PROBLEM TO WORK ON ->
Your answer consists of the lines in the data that contain "smaller". Copy each of them.

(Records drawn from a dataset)

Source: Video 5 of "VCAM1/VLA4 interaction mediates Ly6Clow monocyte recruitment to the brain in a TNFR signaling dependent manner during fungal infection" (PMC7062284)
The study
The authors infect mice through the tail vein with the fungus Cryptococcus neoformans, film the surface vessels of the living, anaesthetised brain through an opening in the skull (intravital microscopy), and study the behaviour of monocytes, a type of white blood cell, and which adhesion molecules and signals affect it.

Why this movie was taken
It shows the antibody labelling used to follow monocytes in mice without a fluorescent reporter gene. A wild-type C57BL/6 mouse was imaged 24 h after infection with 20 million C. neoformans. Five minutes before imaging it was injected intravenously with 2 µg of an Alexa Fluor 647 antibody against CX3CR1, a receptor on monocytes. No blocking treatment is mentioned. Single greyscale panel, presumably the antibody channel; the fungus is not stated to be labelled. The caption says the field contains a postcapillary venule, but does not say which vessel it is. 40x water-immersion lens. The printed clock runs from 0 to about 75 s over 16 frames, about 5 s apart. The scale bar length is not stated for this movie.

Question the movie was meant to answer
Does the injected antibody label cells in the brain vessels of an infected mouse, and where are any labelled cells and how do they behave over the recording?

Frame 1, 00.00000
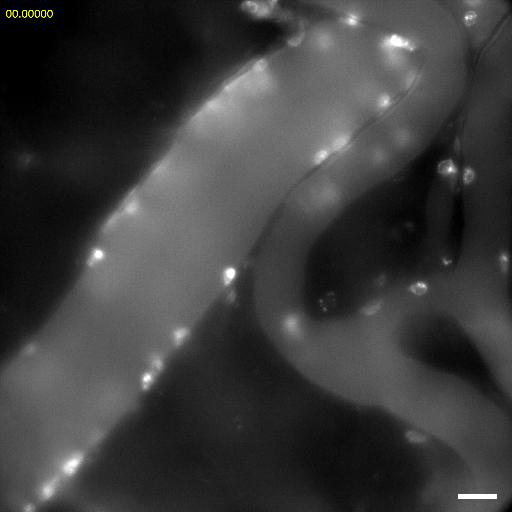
The brain's surface vessels carry blood behind a tight endothelial barrier, and in healthy brain few leukocytes stick to that lining. In other infections and inflammation, activated endothelium displays adhesion molecules, mostly in postcapillary venules, so that monocytes slow, roll, arrest and may crawl or cross. This recording asks whether injected anti-CX3CR1 marks such cells 24 h after *Cryptococcus* enters the blood, and how they behave.

Unbound antibody probably still circulates in the plasma, giving the lumens their diffuse glow, while the surrounding tissue stays dark, so there is no gross leak. Brighter, discrete cells have bound the antibody. Many line both walls of the wide, straight vessel, singly and in short rows, which makes it the likeliest postcapillary venule; hazy spots over the lumen are probably cells on the wall above or below focus. The narrower, curving vessel beside it holds fewer. Several cells near the smaller branches show bright rims, as expected for a surface receptor, and some appear at or just outside the vessel edge, where perivascular macrophages are an alternative.

CX3CR1 also occurs on some NK and T cells, so these are probably, not certainly, monocytes. Their wall position suggests adhesion, but one frame cannot separate arrest from rolling or crawling.

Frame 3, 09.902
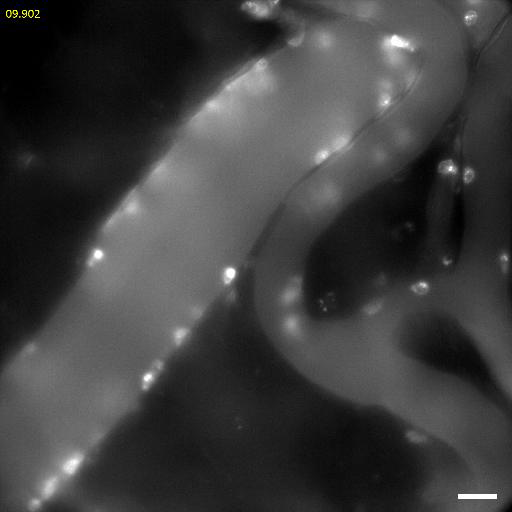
Most labelled cells are holding firm against the endothelium: the brightest ones on both walls of the wide vessel keep their positions for about 10 s while blood presumably flows past. That supports adhesion rather than free circulation, probably through integrins binding endothelial ligands, although blood flow itself cannot be seen.

A minority move. At the upper end, a bright cell on the boundary of the wide vessel travels more than one cell width in 10 s and blurs at each step, as if rolling out of focus. At the lower end of the wall row, two cells creep the same way along the endothelium, the end cell by almost its own width and the next by less, as in slow rolling or crawling. Further along, a hazy cell leaves its neighbours and a similar one appears beyond the next stationary cell, in the same direction. This is probably one cell rolling past on short-lived, selectin-type bonds, but 5 s gaps leave its identity open.

In the curving vessel, a second labelled cell joins one already at the inner bend. They briefly form an elongated, streaked shape, then lie separately, so this may be passing contact or smear from motion during exposure. The vessel edges stay sharp, and no labelled cell visibly crosses.

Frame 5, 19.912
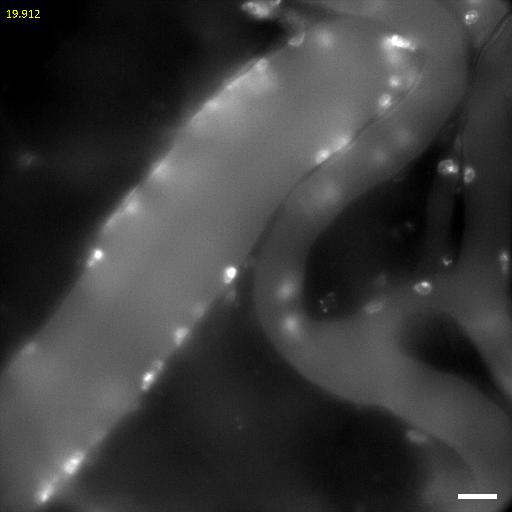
Firm adhesion still dominates: the brightest cells on both walls of the wide vessel have now held their places for about 20 s, so their bonds resist flow far longer than rolling contacts would.

At the lower end of the wall row, the end cell catches up with the middle one. It advances almost a cell width, mostly in the first 5 s, until the two overlap, and then nearly stops; firmer bonds, or contact with the cell already there, may have slowed it. The hazy cell that appeared beyond a stationary neighbour stays put, so its jump ended in arrest. Near the top of the same wall, a hazy cell sharpens beside a stationary neighbour and shifts most of its width. A broad, hazy spot over the wide lumen moves about three cell widths toward the vessel's upper end in the last 5 s, probably a cell rolling on the wall out of focus.

In the curving vessel, both cells at the inner bend remain, which favours retention over passing contact. The upper one becomes more compact, shifts slightly off the wall and creeps about half its width away from the other. A hazy signal over the neighbouring branch peaks at about 15 s and is fading by 20 s, more like a passing cell than a lasting arrest. No labelled cell visibly crosses.

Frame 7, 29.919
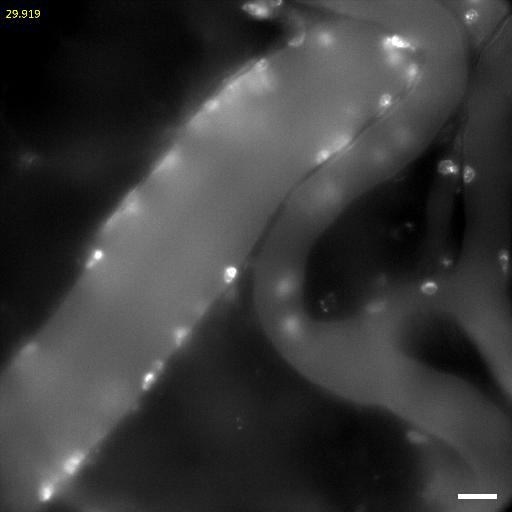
Labelled cells now show a range of attachment strengths: most remain on the wide vessel's walls at about 30 s, the time used to define adherence in another study of surface brain vessels (PMC3118350), while a few travel along the endothelium.

On the wall beside the curving vessel, near the top, one cell leaves its stationary neighbour and covers about one and a half cell widths in 10 s. A hazier cell on the opposite wall moves about one cell width at a fairly steady pace. The out-of-focus cell over the lumen is much faster, covering about five cell widths in the same time. All head toward the upper end of the vessel, so flow probably pushes them that way while short-lived bonds brake them, as in rolling; crawling is possible for the slower two.

In the side branch, a bright-rimmed cell shifts less than half its width along the wall while nearby cells stay put, which makes a static perivascular macrophage less likely. For an assumed 10 µm cell that is about 25 µm/min, above the roughly 12 µm/min reported for patrolling monocytes in microvessels but below the 36 µm/min in arteries (PMC5742122), so fast crawling or slow rolling would both fit. At the inner bend, both cells persist, the upper one still creeping. No labelled cell visibly crosses the wall.

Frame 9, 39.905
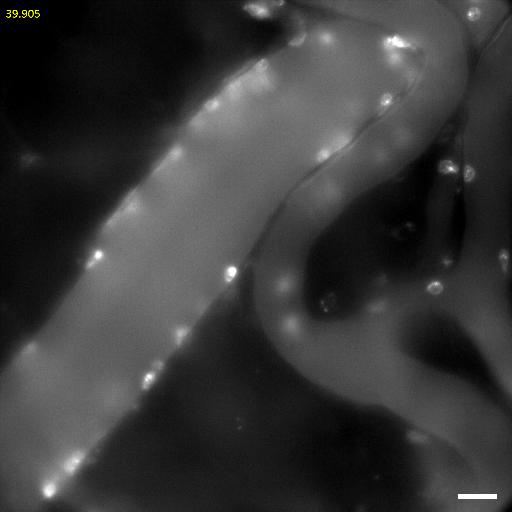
Some labelled cells roll on out of the plane of focus while most of their neighbours stay arrested. The cell that had moved away from its stationary neighbour, on the wall shared with the curving vessel, blurs into a streak at 35 s and then into a haze one cell width further on, over the curving vessel where it overlaps the wide vessel's upper end. The same heading and steady pace suggest one cell rolling at another depth, probably in a continuation of the wide vessel, rather than a cell lost into the flow; nothing shows it crossing the wall.

The hazy cell over the wide lumen advances about three widths in 10 s, slower than before. A second hazy cell enters at the lower end by 35 s and covers about six widths by 40 s. In the curving vessel, a small bright streak lies on the wall only at 35 s, probably a passing cell or fragment.

Slower cells stay attached. On the opposite wall, one advances about half its width and sharpens, so it may be tightening its hold. The bright-rimmed cell in the side branch gains under half its width at a steady pace and looks rounder. The lowest cell of the wall row also creeps slightly upward. The brightest wall cells have now held for about 40 s, consistent with firm adhesion.

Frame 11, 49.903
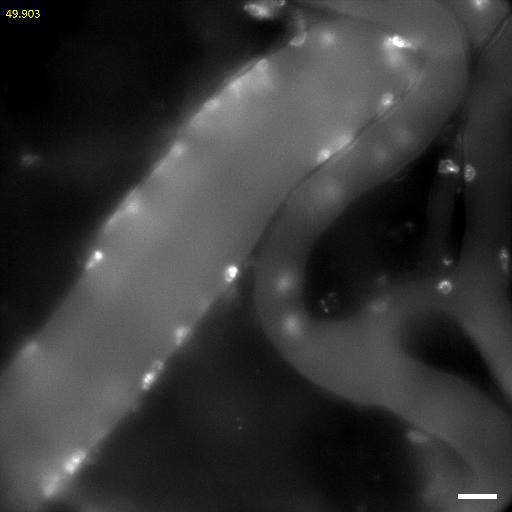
Firm adhesion still holds most labelled cells for about 50 s, but rolling cells change speed and one bright wall cell lets go or leaves focus. The lowest cell of the wall row holds for 5 s, then its compact bright form is lost within the next 5 s. The dim smear left behind is probably the neighbour it had overlapped.

Over the wide lumen, the leading hazy cell slows sharply, to less than half a width in the last 5 s, as if its bonds with the wall lasted longer. The following one covers about eight widths in 10 s. The blurred cell over the curving vessel moves on by nearly two widths. All keep the same heading.

The side-branch cell advances roughly two-thirds of its width in two similar steps, about one and a half times its previous pace, while its close neighbours stay put. For an assumed 10 µm cell this is some 45 µm/min, faster than patrolling monocytes usually crawl in microvessels (PMC5742122), so slow rolling becomes harder to exclude.

In the vessel at the upper corner, another bright-rimmed cell moves most of its width in the first 5 s and is then partly cut off by the field edge. The cell on the opposite wall nearly stops. No labelled cell visibly crosses the wall.

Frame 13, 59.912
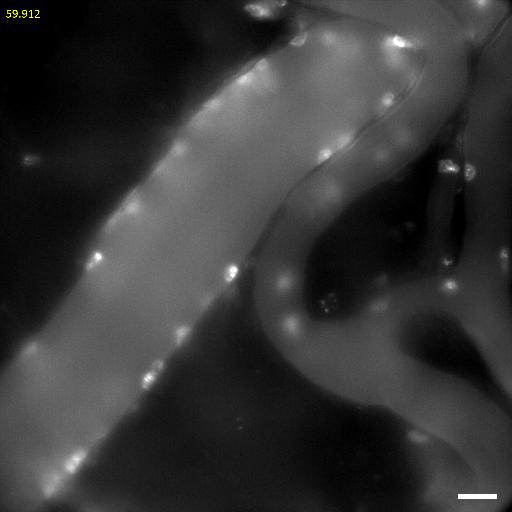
Travel along the endothelium is intermittent, while firm adhesion still holds the brightest cells on both walls of the wide vessel at about 60 s. On the wall opposite the curving vessel, a cell in the upper row moves about half its width toward the vessel's upper end and sharpens, mostly in the last 5 s. The cell lower on that wall, which had nearly stopped, stays almost in place.

The second hazy cell crosses about eleven widths of the wide vessel in 5 s and catches up with the slowed one; by 60 s two hazy spots lie side by side near the upper end. Such uneven speed fits rolling on bonds that form and break, well below the speed expected of free cells in flow. The blurred cell passing over the curving vessel reaches the upper-corner vessel and sharpens, so it has probably stayed within vessels throughout rather than entering tissue.

The side-branch cell gains only about 0.4 of its width and slows, as expected if its grip on the wall varies. The bright-rimmed cell at the field edge is too cut off to judge. The smear at the lower end of the wall row stays in place. At the inner bend, the lower cell has not moved and the upper one has almost stopped creeping, as in a cell settling into firm adhesion. No labelled cell visibly crosses the wall.

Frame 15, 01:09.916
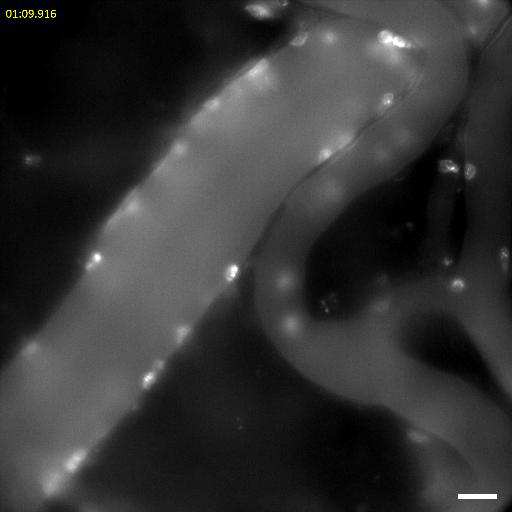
Rolling cells now arrive where others are already arrested, at the upper end of the wide vessel. The two hazy spots merge into one bright blur at about 65 s; 5 s later a sharp, round cell lies against an arrested one, with a second, hazier cell just behind it. If these are the same cells, the leading one travelled about three widths in 10 s, faster in the second half, so whether it has stopped cannot be told yet. In other vessels, adherent leukocytes can help capture passing ones, but here the inflamed endothelium alone could slow them.

On the wall opposite the curving vessel, the moving cell in the upper row advances about one width at a fairly steady pace and closes on its neighbour. These cells all head the way earlier movers did, which supports flow in that direction. The side-branch cell moves about half its width, mostly in the last 5 s, so its grip still varies.

The brightest wall cells have stayed attached for about 70 s, and the inner-bend pair for about 60 s. The blurred cell in the upper-corner vessel advances by less than half its width. No labelled cell visibly crosses the wall.

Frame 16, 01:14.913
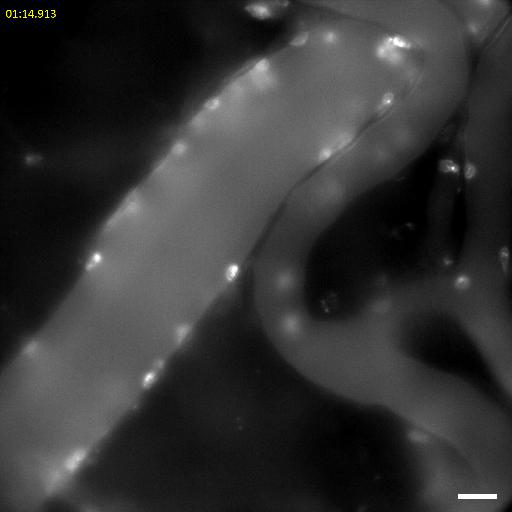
Firm adhesion outlasts the recording, while cells at the upper end of the wide vessel keep exchanging places. The round cell that lay against an arrested neighbour is gone from that spot, and a bright cell now lies about one width away, only half a width from where the hazier follower was. The follower has probably come into focus while the first cell rolled on or is hidden by its neighbours; the first cell shifting back is less likely. The arrested neighbour stays put.

On the opposite wall, the advancing cell can no longer be separated from the neighbour it approached, so it has reached it or moved on. The side-branch cell advances another third of its width. The smear at the lower end of the wall row fades clearly within 5 s while the lumen hardly dims, so loosening or defocus is more likely than bleaching.

Most bright wall cells have held for about 75 s and the inner-bend pair for about 65 s. Over this movie, the antibody marks mostly arrested cells with a mobile minority that crawls or rolls, and none visibly crosses the wall. This is probably monocyte adhesion, but one marker and no uninfected comparison cannot prove cell identity or that infection caused it.

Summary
When endothelium is inflamed, displayed adhesion molecules slow passing monocytes on short-lived bonds, and integrins then hold them firmly or let them crawl. Here, anti-CX3CR1 marked discrete cells against a lumen that probably glowed from unbound antibody. The brightest cells lined both walls of the wide, straight vessel, the likeliest postcapillary venule, and most stayed attached for the full 75 s. A second cell joined one at the curving vessel's inner bend by about 10 s, crept about one width and settled.

A mobile minority moved along the endothelium. At least two out-of-focus cells rolled up the wide vessel at uneven speed, from under half a width to about eleven widths per 5 s. One wall cell travelled about one and a half widths by 30 s, then probably rolled on out of focus, past the overlapping curving vessel, into the upper-corner vessel by 60 s. The lowest cell of the wall row caught up with its neighbour, held, and was lost from view between 45 and 50 s. The side-branch cell moved slowly at first, then faster, covering about three widths in all. Blood flow was not visible, but the rollers' shared heading suggests its direction. No labelled cell visibly crossed the wall.

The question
Partly answered. The antibody labels discrete cells in the brain vessels, as the first frame already shows. Most lie along the wide vessel's walls, with fewer in the curving vessel and smaller branches. Frames at 0, 20, 40, 60 and 75 s show prolonged attachment, and comparing them in the side branch shows slow travel along the wall; the loss of a bright wall cell is clear between 45 and 50 s. The movie cannot prove that these cells are monocytes, that the label is specific, or that infection caused the adhesion, because it has no second marker, isotype control or uninfected mouse. Gaps of 5 s would miss fast rolling, and 75 s is short for watching transmigration.

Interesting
1. The side-branch cell becomes rounder while it speeds up. It may be loosening from crawling into slow rolling. For an assumed 10 µm cell its peak pace, some 45 µm/min, exceeds the roughly 12 µm/min reported for patrolling monocytes in microvessels (PMC5742122). The travel is certain, the mechanism is not. Faster imaging with a flow tracer and integrin (LFA-1, Mac-1 or VLA-4) blockade could separate the two.

2. A bright cell on the wall opposite the curving vessel shifts about a third of its width against the heading of the rollers, mostly after 25 s. Monocytes can crawl against flow (PMC5742122), so this could be active crawling. Tissue drift is too small to explain it, but a change of cell shape could mimic so short a move. Longer tracking with measured flow would test it.

3. Speckled, roughly cell-sized signals persist outside the lumens, one beside the inner bend. They could be perivascular or meningeal macrophages, cells that crossed earlier, small vessels out of plane, or autofluorescence. Their presence is fairly certain, their identity unknown. Imaging before antibody injection, an isotype control, and CD206 and Ly6C co-labelling with a vessel-wall marker would help.

YOUR RESPONSE ->
Unbound antibody probably still circulates in the plasma, giving the lumens their diffuse glow, while the surrounding tissue stays dark, so there is no gross leak. Brighter, discrete cells have bound the antibody. Many line both walls of the wide, straight vessel, singly and in short rows, which makes it the likeliest postcapillary venule; hazy spots over the lumen are probably cells on the wall above or below focus. The narrower, curving vessel beside it holds fewer. Several cells near the smaller branches show bright rims, as expected for a surface receptor, and some appear at or just outside the vessel edge, where perivascular macrophages are an alternative.
Partly answered. The antibody labels discrete cells in the brain vessels, as the first frame already shows. Most lie along the wide vessel's walls, with fewer in the curving vessel and smaller branches. Frames at 0, 20, 40, 60 and 75 s show prolonged attachment, and comparing them in the side branch shows slow travel along the wall; the loss of a bright wall cell is clear between 45 and 50 s. The movie cannot prove that these cells are monocytes, that the label is specific, or that infection caused the adhesion, because it has no second marker, isotype control or uninfected mouse. Gaps of 5 s would miss fast rolling, and 75 s is short for watching transmigration.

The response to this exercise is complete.